In a speech delivered last night in Scotland, the Governor of the Bank of England, Mervyn King, stressed his feeling that – now that banks had been rescued by the government – they needed to slim down and hive off retail operations from riskier ones. Here are some key extracts and a link to the full text.
In a speech delivered last night in Scotland, the Governor of the Bank of England, Mervyn King, stressed his feeling that – now that banks had been rescued by the government – they needed to slim down and hive off retail operations from riskier ones. Here are some key extracts and a link to the full text.

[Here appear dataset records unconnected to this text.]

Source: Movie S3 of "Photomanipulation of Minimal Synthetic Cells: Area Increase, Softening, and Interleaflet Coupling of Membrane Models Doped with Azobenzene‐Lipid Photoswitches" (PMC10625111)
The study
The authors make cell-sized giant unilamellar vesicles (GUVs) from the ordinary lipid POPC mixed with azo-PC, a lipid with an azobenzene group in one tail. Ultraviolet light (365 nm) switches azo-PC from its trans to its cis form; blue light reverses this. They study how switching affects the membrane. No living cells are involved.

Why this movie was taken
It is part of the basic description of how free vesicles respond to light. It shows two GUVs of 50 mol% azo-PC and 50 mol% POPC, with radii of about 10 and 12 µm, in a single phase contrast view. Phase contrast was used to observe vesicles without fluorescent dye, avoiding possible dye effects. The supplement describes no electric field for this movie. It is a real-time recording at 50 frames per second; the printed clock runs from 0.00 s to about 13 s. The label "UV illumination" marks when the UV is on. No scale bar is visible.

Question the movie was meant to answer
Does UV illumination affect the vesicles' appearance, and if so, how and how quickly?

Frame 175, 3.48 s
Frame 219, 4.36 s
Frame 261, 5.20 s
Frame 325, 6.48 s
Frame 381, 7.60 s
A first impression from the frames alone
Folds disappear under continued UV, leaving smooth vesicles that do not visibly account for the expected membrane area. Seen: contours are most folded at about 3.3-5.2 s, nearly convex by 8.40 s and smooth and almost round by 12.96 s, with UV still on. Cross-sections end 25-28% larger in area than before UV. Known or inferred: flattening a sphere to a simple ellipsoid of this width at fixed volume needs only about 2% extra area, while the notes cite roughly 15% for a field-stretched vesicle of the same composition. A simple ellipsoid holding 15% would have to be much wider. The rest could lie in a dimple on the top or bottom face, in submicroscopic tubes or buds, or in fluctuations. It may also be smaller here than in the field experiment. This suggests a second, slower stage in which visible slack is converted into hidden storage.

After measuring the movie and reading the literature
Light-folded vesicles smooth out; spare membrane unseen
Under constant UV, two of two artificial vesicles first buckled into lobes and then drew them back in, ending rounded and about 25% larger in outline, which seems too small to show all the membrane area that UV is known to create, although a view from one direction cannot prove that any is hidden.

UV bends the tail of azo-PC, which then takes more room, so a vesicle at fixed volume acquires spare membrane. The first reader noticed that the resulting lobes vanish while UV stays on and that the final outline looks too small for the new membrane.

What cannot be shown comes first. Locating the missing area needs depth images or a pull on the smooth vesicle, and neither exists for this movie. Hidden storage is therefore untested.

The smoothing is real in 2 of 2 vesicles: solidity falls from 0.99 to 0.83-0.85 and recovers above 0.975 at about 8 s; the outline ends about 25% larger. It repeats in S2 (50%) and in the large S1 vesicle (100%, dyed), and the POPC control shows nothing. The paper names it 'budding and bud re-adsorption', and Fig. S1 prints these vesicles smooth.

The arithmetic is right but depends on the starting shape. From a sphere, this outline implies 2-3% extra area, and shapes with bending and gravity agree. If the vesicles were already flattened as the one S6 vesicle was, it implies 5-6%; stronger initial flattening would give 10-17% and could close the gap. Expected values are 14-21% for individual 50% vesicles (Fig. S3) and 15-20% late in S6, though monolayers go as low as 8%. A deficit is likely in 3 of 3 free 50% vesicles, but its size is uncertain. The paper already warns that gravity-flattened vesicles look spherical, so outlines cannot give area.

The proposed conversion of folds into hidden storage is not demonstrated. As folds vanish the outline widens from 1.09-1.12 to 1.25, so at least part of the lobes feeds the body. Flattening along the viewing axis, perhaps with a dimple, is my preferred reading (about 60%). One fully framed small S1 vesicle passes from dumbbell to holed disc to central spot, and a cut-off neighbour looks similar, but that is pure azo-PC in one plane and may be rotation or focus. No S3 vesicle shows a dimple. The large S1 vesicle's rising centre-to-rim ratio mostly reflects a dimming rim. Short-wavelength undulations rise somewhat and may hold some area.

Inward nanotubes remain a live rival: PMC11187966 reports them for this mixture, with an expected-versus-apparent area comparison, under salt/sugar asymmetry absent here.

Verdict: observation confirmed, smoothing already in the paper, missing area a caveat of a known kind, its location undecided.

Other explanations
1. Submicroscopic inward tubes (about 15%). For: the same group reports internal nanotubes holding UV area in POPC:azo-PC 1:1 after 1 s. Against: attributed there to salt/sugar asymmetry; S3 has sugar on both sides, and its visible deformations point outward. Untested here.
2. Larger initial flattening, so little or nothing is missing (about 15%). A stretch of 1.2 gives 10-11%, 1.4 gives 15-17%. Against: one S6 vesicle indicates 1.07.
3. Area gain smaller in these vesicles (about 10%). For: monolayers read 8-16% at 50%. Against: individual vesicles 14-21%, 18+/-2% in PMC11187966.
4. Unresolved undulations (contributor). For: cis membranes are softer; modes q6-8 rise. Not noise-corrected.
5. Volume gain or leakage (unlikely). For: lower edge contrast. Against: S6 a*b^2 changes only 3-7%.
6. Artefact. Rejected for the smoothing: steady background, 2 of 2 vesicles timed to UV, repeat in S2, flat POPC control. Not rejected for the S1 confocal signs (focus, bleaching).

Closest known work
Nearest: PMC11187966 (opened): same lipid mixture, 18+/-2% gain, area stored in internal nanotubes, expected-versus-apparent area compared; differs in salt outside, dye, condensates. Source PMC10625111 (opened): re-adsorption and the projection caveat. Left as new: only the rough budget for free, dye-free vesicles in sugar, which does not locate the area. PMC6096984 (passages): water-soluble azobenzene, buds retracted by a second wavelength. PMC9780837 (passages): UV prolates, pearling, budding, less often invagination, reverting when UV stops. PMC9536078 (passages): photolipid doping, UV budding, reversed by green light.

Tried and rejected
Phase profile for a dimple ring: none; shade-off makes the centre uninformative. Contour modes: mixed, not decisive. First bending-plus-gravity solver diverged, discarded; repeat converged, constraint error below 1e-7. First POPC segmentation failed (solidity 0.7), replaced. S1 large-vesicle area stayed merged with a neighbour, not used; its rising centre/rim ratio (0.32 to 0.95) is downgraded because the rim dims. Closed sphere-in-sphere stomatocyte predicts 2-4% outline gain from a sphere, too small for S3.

WHY WERE BANKS willing to take risks that proved so damaging both to themselves and the rest of the economy? One of the key reasons – mentioned by market participants in conversations before the crisis hit – is that the incentives to manage risk and to increase leverage were distorted by the implicit support or guarantee provided by government to creditors of banks that were seen as “too important to fail”. Such banks could raise funding more cheaply and expand faster than other institutions. They had less incentive than others to guard against tail risk. Banks and their creditors knew that if they were sufficiently important to the economy or the rest of the financial system, and things went wrong, the government would always stand behind them. And they were right.

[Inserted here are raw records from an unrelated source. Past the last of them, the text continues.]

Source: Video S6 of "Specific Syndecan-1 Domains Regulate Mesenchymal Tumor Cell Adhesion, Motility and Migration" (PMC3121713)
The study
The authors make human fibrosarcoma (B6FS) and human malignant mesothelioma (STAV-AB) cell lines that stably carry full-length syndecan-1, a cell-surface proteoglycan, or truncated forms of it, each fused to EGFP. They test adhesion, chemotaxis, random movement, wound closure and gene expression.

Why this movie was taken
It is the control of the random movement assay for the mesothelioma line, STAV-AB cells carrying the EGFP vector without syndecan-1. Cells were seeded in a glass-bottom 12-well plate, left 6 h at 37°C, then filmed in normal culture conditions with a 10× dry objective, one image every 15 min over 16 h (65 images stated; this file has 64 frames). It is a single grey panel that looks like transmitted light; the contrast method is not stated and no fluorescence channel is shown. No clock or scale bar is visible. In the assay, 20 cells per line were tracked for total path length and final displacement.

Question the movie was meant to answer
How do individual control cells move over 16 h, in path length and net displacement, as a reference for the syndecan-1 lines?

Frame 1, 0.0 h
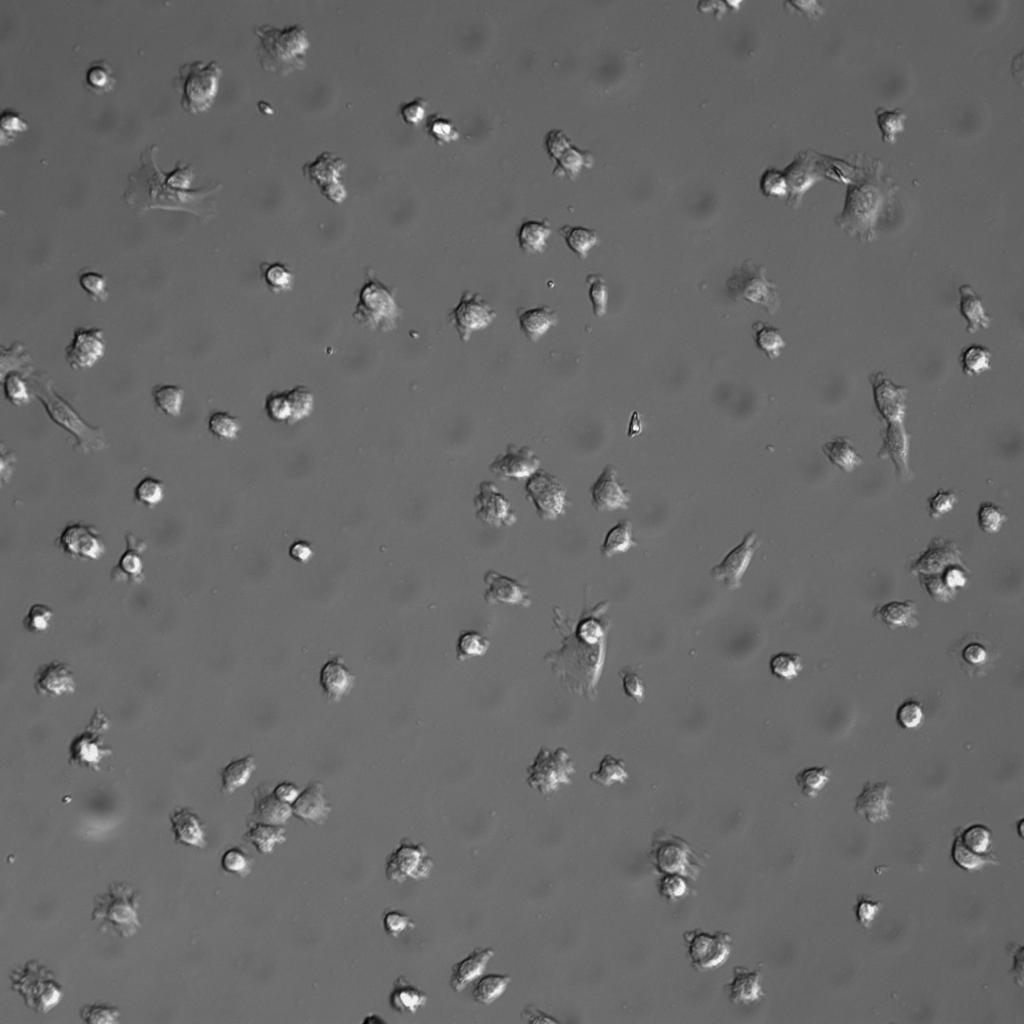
These are human mesothelioma cells, each an independent crawler on glass. A crawling cell normally pushes its front out by polymerising actin, anchors it through integrins to adsorbed matrix, and pulls its rear in with actomyosin. Syndecan-1, through its heparan sulfate chains and core protein, can tune adhesion and growth-factor signalling in that cycle. These control cells carry EGFP alone, so they keep whatever syndecan-1 they make themselves and provide the baseline. With no imposed gradient or wound, path length will report how much a cell moves, and net displacement how well it keeps a direction.

Six hours after seeding, the population is still spreading, and unevenly. Many cells remain compact and strongly shaded, which in this relief-like contrast suggests thick bodies with little footing. Others have ragged margins all round, probably short protrusions, ruffles or blebs without one dominant front. A few are well spread: a broad, thin cell with pointed extensions near the upper left, and a spindle-shaped one at the left edge, which has an axis but no direction yet provable. Most cells stand alone with open glass around them, though pairs and small clusters exist, either reattached clumps or recent divisions. One frame cannot show movement, or whether the roundest cells are poorly attached, dividing or dying.

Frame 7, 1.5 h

The sheer scale of support to the banking sector is breathtaking. In the UK, in the form of direct or guaranteed loans and equity investment, it is not far short of a trillion (that is, one thousand billion) pounds, close to two-thirds of the annual output of the entire economy. To paraphrase a great wartime leader, never in the field of financial endeavour has so much money been owed by so few to so many. And, one might add, so far with little real reform.
—
TO REDUCE THE likelihood of failure, regulators can impose capital requirements on a wide range of financial institutions related to the risks they are taking. This is the current approach underpinned by the Basel regime. In essence, it makes banks build a buffer against adverse events. It has attractions but also problems. First, capital requirements reduce, but not eliminate, the need for taxpayers to provide catastrophe insurance. Second, the “riskiness” of a bank’s activities and the liquidity of its funding can change suddenly and radically as market expectations shift. This means that what appeared to be an adequate capital or liquidity cushion one day appears wholly inadequate the next.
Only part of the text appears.